A malicious campaign was found using a technique called Domain Fronting to mask command and control traffic by exploiting a legitimate Myanmar government-owned domain to route communications to a server controlled by an attacker in an attempt to evade the detection.
The threat, which was observed in September 2021, deployed Cobalt Strike payloads as a springboard to launch further attacks, with the adversary using a domain associated with the Myanmar Digital News Network, a state-owned digital newspaper, such as facade for their Beacons. .
“When Beacon is launched, it submits a DNS query for a legitimate, high-reputation domain hosted behind the Cloudflare infrastructure and changes the header of subsequent HTTPs requests to ask the CDN to direct traffic to a host controlled by an attacker Cisco researchers Talos Chetan Raghuprasad, Vanja Svajcer and Asheer Malhotra said in a technical analysis released Tuesday.

Originally released in 2012 to address perceived gaps in the Metasploit penetration testing and hacking framework, Cobalt Strike is a popular red team software used by penetration testers to emulate threat actor activity in a network. .
But as the utility simulates attacks by actually performing those attacks, the software has increasingly emerged as a formidable weapon in the hands of malware operators, who use it as an initial access payload allowing attackers to perform a wide range of post-attacks. operating activities, including lateral movements and deploy a wide range of malware.
Cobalt Strike Beacon Traffic |
While malicious actors can get Cobalt Strike by purchasing the tool directly from the vendor’s website for $ 3,500 per user for a one-year license, it can also be purchased on the dark web through underground hacking forums. , or, alternatively, get your hands on cracked, illegitimate versions of the software.
In the latest campaign seen by Talos, running the beacon causes the victim machine to send the initial DNS request to the government-owned host, while the actual command and control (C2) traffic is redirected stealthily towards a controlled attacker. server, effectively mimicking legitimate traffic patterns in an attempt to evade detection by security solutions.

“While the default C2 domain was specified as www[.]mdn[.]government[.]mm, the traffic from the beacon has been redirected to the de facto C2 test[.]sweet lemon[.]net via the HTTP Get and POST metadata specified in the tag configuration, “the researchers said.” The DNS query for the initial host resolves to an IP address owned by Cloudflare which allows the attacker to use the domain front and send the traffic to the actual C2. host test[.]sweet lemon[.]net, also commissioned by Cloudflare. “
Server C2, however, is no longer active, according to the researchers, who noted that it is a Windows server running Internet Information Services (IIS).
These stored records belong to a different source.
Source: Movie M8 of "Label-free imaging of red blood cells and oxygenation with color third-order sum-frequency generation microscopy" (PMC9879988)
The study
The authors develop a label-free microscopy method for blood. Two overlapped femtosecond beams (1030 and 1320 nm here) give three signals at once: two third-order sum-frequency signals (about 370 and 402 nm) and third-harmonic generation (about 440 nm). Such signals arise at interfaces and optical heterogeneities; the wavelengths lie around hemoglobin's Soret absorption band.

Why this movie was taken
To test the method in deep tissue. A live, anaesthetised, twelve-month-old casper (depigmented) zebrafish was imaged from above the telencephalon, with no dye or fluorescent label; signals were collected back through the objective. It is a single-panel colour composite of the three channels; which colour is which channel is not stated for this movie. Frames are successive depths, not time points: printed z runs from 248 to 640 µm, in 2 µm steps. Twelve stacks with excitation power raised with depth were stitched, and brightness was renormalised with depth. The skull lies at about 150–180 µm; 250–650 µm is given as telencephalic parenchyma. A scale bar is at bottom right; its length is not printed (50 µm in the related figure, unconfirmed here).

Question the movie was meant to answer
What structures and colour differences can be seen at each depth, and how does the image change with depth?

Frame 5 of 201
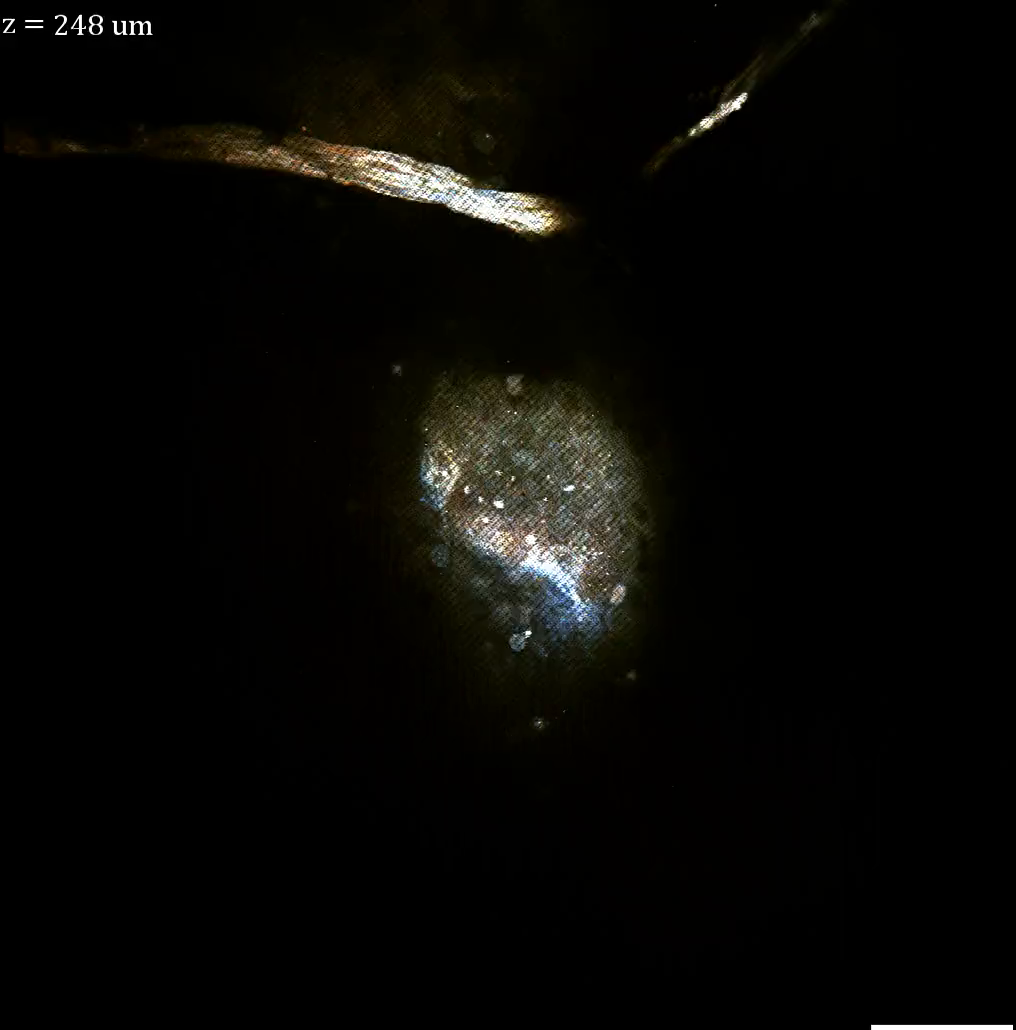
The adult zebrafish telencephalon is packed with neurons, glia and neuropil. It is everted, so its dorsal surface is a ventricular lining of radial glia under a thin, fluid-bordered roof and meninges. Vessels carry nucleated, hemoglobin-rich red cells through it. With no label, contrast comes from lipid membranes, myelin, granules and other optical interfaces, while uniform fluid stays dark. Hemoglobin's Soret absorption can shift the balance of the three signals, so blood may stand out by channel ratio as well as shape. The series descends through one living brain, so changes between frames mean new anatomy rather than events in time.

At this depth, below the skull, the focal plane probably just grazes the top of the brain or its coverings: an isolated, finely granular island of tissue sits in a nearly signal-free surround, likely fluid, though weak collection could add to the darkness. Its strong curved border and the adjoining zone with a different channel balance suggest a membrane or tissue boundary cut obliquely. Scattered rounded bodies may be cells, but their identity is open. Nearby, a lengthwise-streaked band and a thinner strand could be nerve bundles, meningeal fibres or vessels. Channel balance varies even along the band, so it alone does not identify blood.

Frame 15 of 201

“Domain fronting can be accomplished with a redirect between the malicious server and the target. Malicious actors can misuse various content delivery networks (CDNs) to configure service content redirects to content served by C2 hosts controlled by an attacker, ”the researchers said. . “Defenders should monitor their network traffic even to high reputation domains to identify potential domain front attacks with Cobalt Strike and other offensive tools.”